Computer Tech Accidentally Erases Info on Alaska's $38 Billion Oil Fund
Tuesday, March 20, 2007
JUNEAU, Alaska — Perhaps you know that sinking feeling when a single keystroke accidentally destroy hours of work. Now imagine wiping out a disc drive containing an account worth $38 billion.
A computer technician at the Alaska Department of Revenue deleted applicant information for an oil-funded sales account — one of state residents' biggest perks.
While reformatting the disk drive during a routine maintenance check, the technician mistakenly reformatted the backup drive as well and, suddenly, all the data disappeared.
A third line of defense — backup tapes that are updated nightly — were unreadable.
"Nobody panicked, but we instantly went into planning for the worst-case scenario," said Permanent Fund Dividend Division Director Amy Skow, about the computer foul-up in July that ended up costing the department more than $200,000.
Nine months worth of information concerning the yearly payout from the Alaska Permanent Fund was gone: some 800,000 electronic images that had been painstakingly scanned into the system months earlier, the 2006 paper applications that people had either mailed in or filed over the counter, and supporting documentation such as birth certificates and proof of residence.
The only backup was the paperwork itself — stored in more than 300 cardboard boxes.

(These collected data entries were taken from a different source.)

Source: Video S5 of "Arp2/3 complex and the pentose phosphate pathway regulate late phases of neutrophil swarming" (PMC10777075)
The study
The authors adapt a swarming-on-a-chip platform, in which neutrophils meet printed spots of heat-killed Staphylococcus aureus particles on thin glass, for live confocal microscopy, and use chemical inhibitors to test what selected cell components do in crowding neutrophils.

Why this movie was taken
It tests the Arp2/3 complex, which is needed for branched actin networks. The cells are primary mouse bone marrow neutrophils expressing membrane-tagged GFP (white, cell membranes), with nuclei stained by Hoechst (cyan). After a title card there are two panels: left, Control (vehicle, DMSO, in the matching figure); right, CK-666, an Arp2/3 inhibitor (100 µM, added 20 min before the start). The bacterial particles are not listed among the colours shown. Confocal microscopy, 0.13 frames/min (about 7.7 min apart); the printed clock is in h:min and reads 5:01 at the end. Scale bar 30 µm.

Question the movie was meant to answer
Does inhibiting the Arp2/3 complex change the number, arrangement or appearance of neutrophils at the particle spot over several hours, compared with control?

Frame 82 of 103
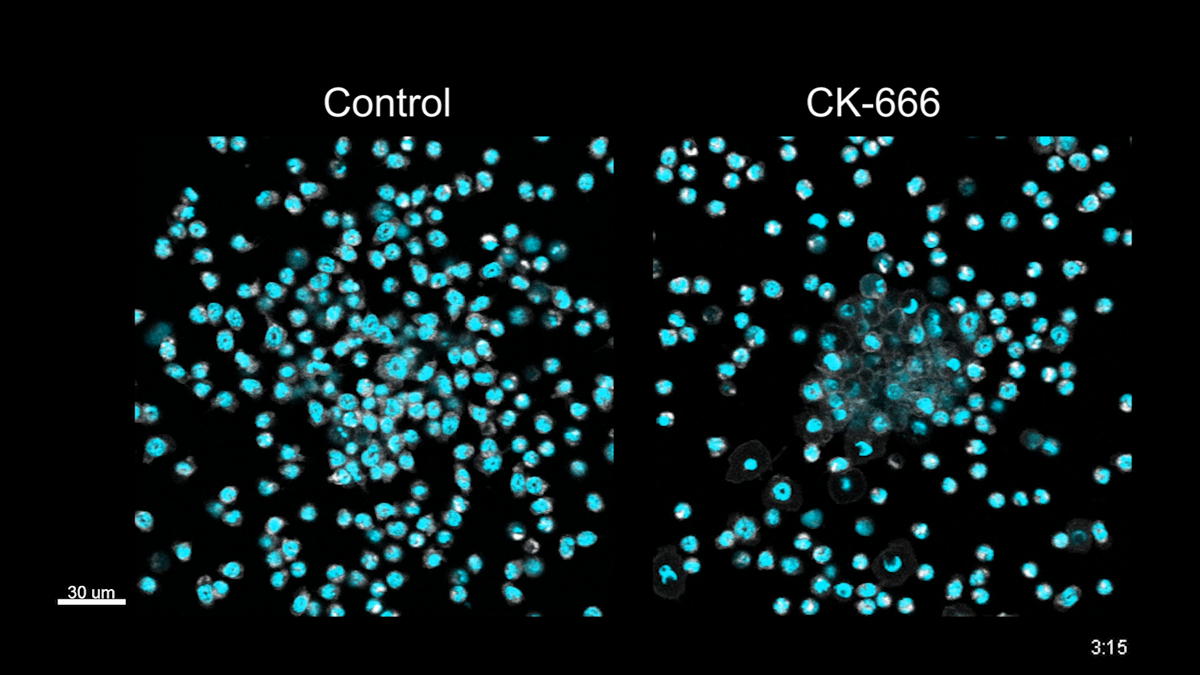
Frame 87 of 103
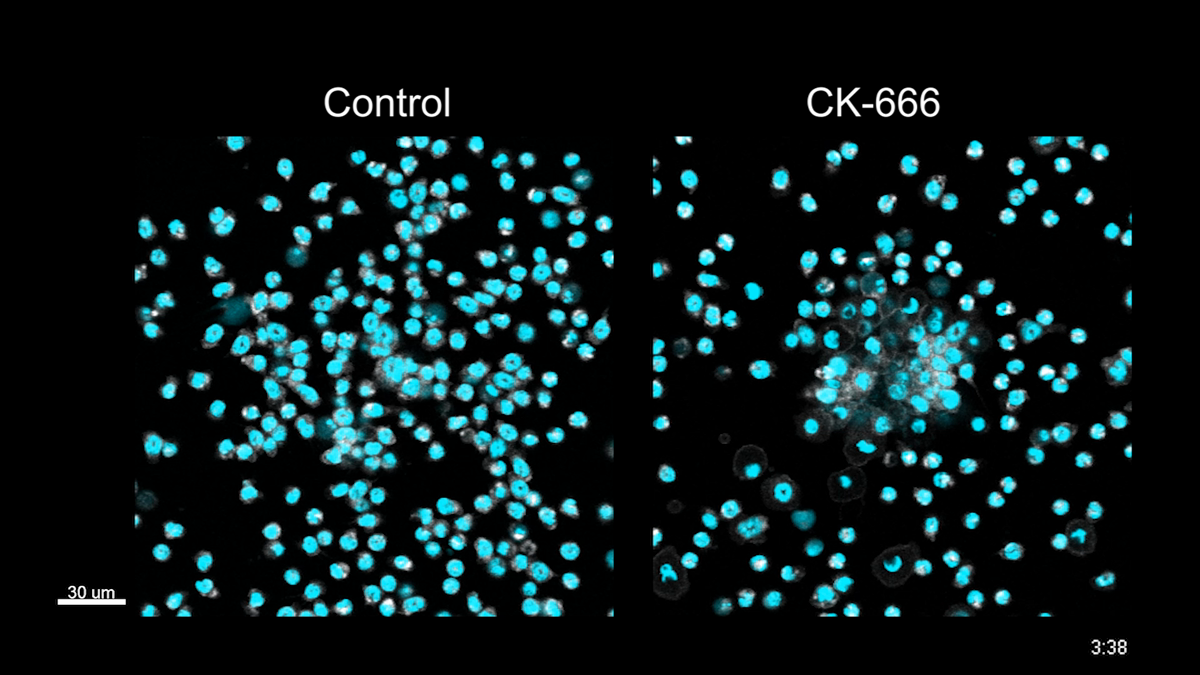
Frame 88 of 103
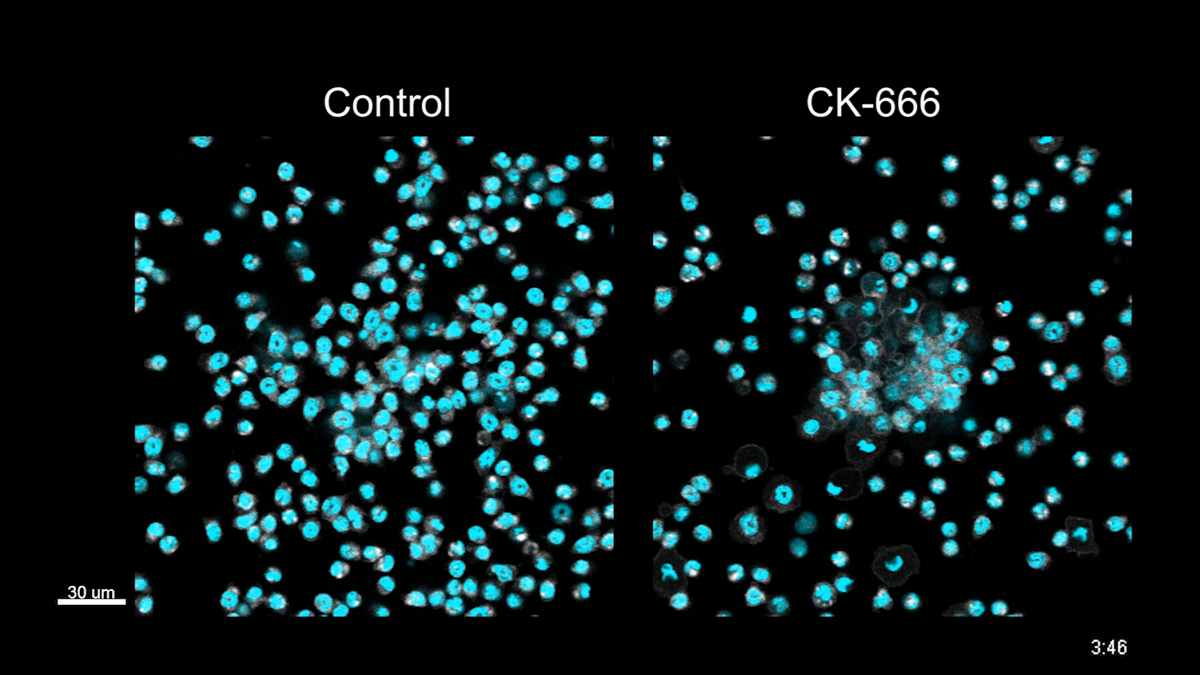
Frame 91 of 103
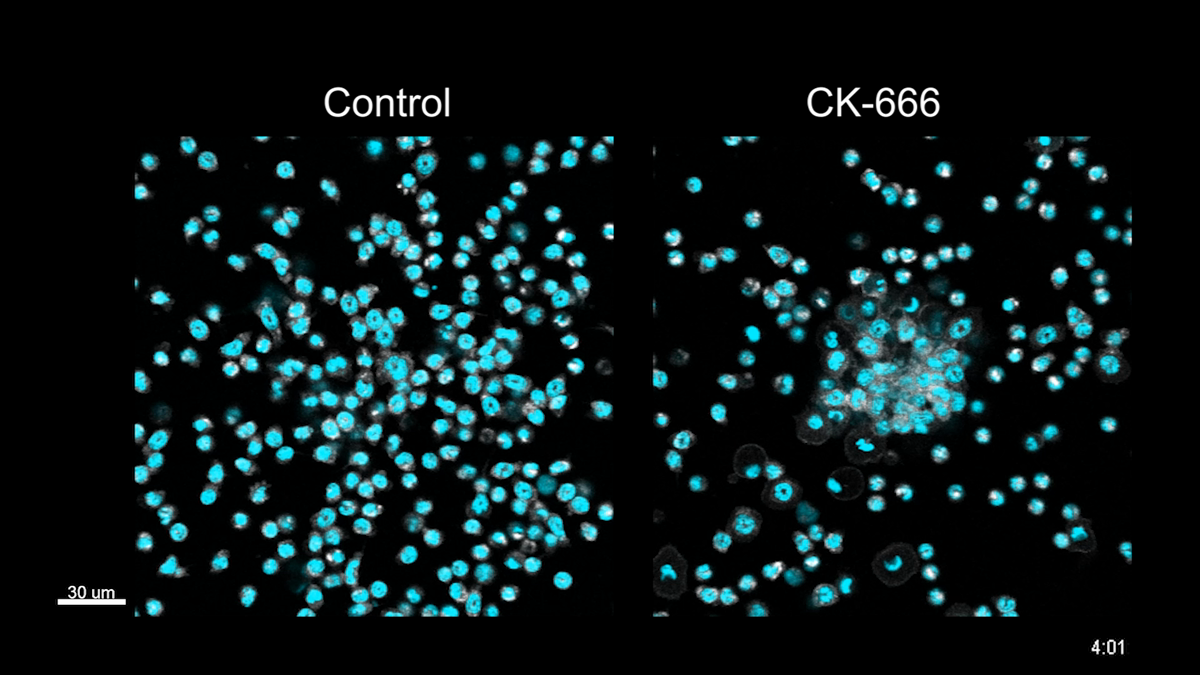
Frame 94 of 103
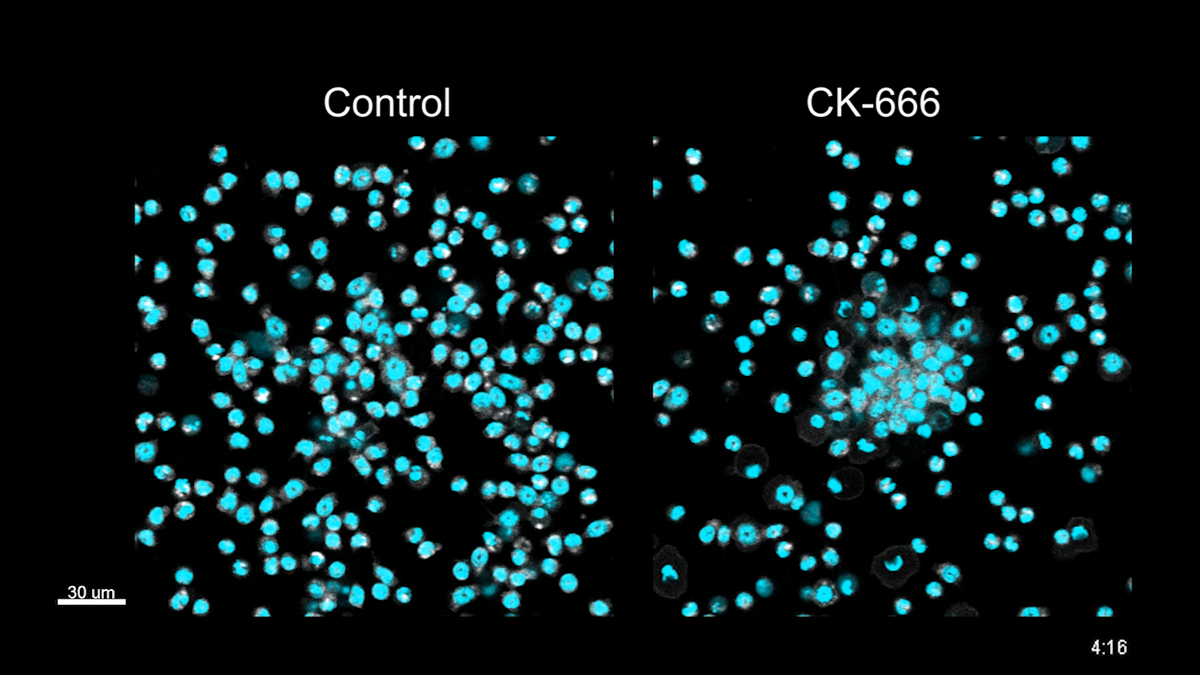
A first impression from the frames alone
Second wave of neutrophils builds on an immobile older swarm under Arp2/3 inhibition, then also stops moving. Seen: at 3:15 the treated swarm is a dim membrane mesh. By 3:31 compact cells with bright nuclei pack one flank, by 3:38 a second group is present, and by 4:01 one patch spans most of the target and persists to 5:01. Nuclei elsewhere do not brighten to match at onset, so focus alone is unlikely. Known: dying cells and the LTB4 relay can recruit neutrophils. Inference: after more than two hours without refilling, a new cue, perhaps from failing first-layer cells, restarts the relay, and branched actin is dispensable for arrival but not for later exchange. Two separate start points suggest more than one source.

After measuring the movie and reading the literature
Fresh neutrophils pile onto a dying swarm
In the one drug-treated swarm filmed, the first crowd of neutrophils turns pale and still, and about three and a half hours in, healthy-looking neutrophils from nearby pile onto it, an event the source paper already reports and puts down to cell death.

The cause of this event cannot be tested in this movie: there is no death dye, no z-stack and no blocker after the first wave. What can be tested is whether a second wave happened, and whether it is known.

Neutrophils that meet a patch of bacterial particles call in others and form a swarm. The right panel shows one swarm treated with CK-666, which blocks the Arp2/3 complex. In 1 of 1 treated swarm, and 0 of 1 control swarm, a second group arrives late.

Bright membrane covers 48% of the target at 45 min and 3-12% from 2:30 to 3:23. In 17 steps from 1:23 to 3:23 no disc in the target brightens by more than 14.1; then the east rises by 39.8, the west by 32.0 one step later, and the centre fills. The rise lasts: 35.6 over three points, against 25.5 at most outside the swarm. Nuclei beside the east flank fall from 15 to 10 in the same step and to 6 by 4:08. The still part of the cluster does not shift, and outside nuclei keep their brightness at onset. So neighbours most likely stepped in.

Some measurements weaken the story. The west rise alone is within what moving cells produce outside, and fades in one step. Counted nuclei in the target barely rise, and nuclei become fewer across the field, not only on the east. The newcomers slow but do not stop: 0.45 correlation over the last 45 min, against 0.76 in the same place before the wave. Two sources are not shown.

The paper already reports the core. CK-666 kills crowding neutrophils, an inactive compound does not, and 'secondary waves of intact neutrophils from peripheral regions' follow, citing Figure 4D and this video, with death-triggered re-compaction as the stated parallel. Figure 4E plots a modest mean rise from 3 to 4 h with overlapping error bars. The first reader's idea of a cue from failing cells is therefore the authors' own. Death remains the likeliest trigger, but exposed leftover particles would fit too. LTB4 was tested only on swarms without CK-666, at 15 and 120 min. A special need for branched actin in later exchange is not supported, since dead cells would not leave anyway.

The two other movies opened lack CK-666 and are shorter, so repetition rests on the paper's plot.

Verdict: correct observation, already published with this video. What is left is small: position, order and partial settling in one swarm.

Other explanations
(a) Focus change or cells already above the plane: about 5%. Against: east neighbours fall from 15 to 10 as the flank fills, still mesh registered, outside brightness steady. For: single view; later global dimming.
(b) Chance wandering, settling or flow: about 7%. Against: the sustained target rise (35.6) exceeds every outside disc (25.5 at most) and the group stays for 90 min. For: the west jump alone is within the outside range, and there is only 1 swarm.
The following are alternatives to death as trigger, given real arrival (35% together):
(c) Leftover bacterial particles exposed as the first layer fails: about 20%; particles are not shown.
(d) Drug effect fading: about 10%. Against: the first wave formed under the drug and outside cells moved throughout (frame-to-frame correlation 0.16-0.38).
(e) Another cue: about 5%.
Separate claim, two independent sources: weakly supported. The flanks differ by one time point and only the east shows clear loss of neighbours.

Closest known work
Nearest: PMC10777075 (source, opened): same movie, same event, same death-based explanation. Left over: only rim position, order, timing and partial settling, in 1 swarm. PMC8298094 (opened in passages): two waves of recruitment at zebrafish tailfin wounds, and swarms around pioneer cells that release chromatin; different tissue, no actin inhibitor. PMC9038224 (opened in passages): review; lytic death is assumed to add attractants, though human neutrophils can swarm on heat-killed S. aureus particles without signs of death; no CK-666. PMC7372224 (opened in passages): calcium alarm signals at zebrafish wounds, including contact with dying cells; my word search for a second wave returned nothing. PMC9576560 (opened; word search returned only a reference): LTB4 in swarming to fungi. The 2013 paper 'Neutrophil swarms require LTB4 and integrins at sites of cell death in vivo' was seen only as a citation.

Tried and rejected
Nuclear count in the target as main readout: packed nuclei merge. Random sample of 400 outside patches as noise level: replaced by the full scan, which has a higher maximum (32.8 against 23.8). Fixed flat cells as focus markers: patches caught passing cells; the cluster-top patch stayed at 25-30 apart from 37 and 40 at single points. Old-area correlation of 0.31 over a window that included the onset frame: replaced by a window ending before onset, 0.49-0.54. Search for lysis before 3:31 on the east flank: nothing distinct seen, but uninformative at this frame interval without a dye.

"We had to bring that paper back to the scanning room, and send it through again, and quality control it, and then you have to have a way to link that paper to that person's file," said Skow.
Staff working overtime and weekends re-entered the lost data into the system by the end of August.
Last October and November, they met their obligation to the public and a majority of the estimated 600,000 payments for last year's $1,106.96 individual dividends went out on schedule.
Former Revenue Commissioner Bill Corbus said no one was blamed in the incident.
"Everybody felt very bad about it and we all learned a lesson. There was no witch hunt," said Corbus.
According to department staff, they now have a proven and regularly tested backup and restore procedure.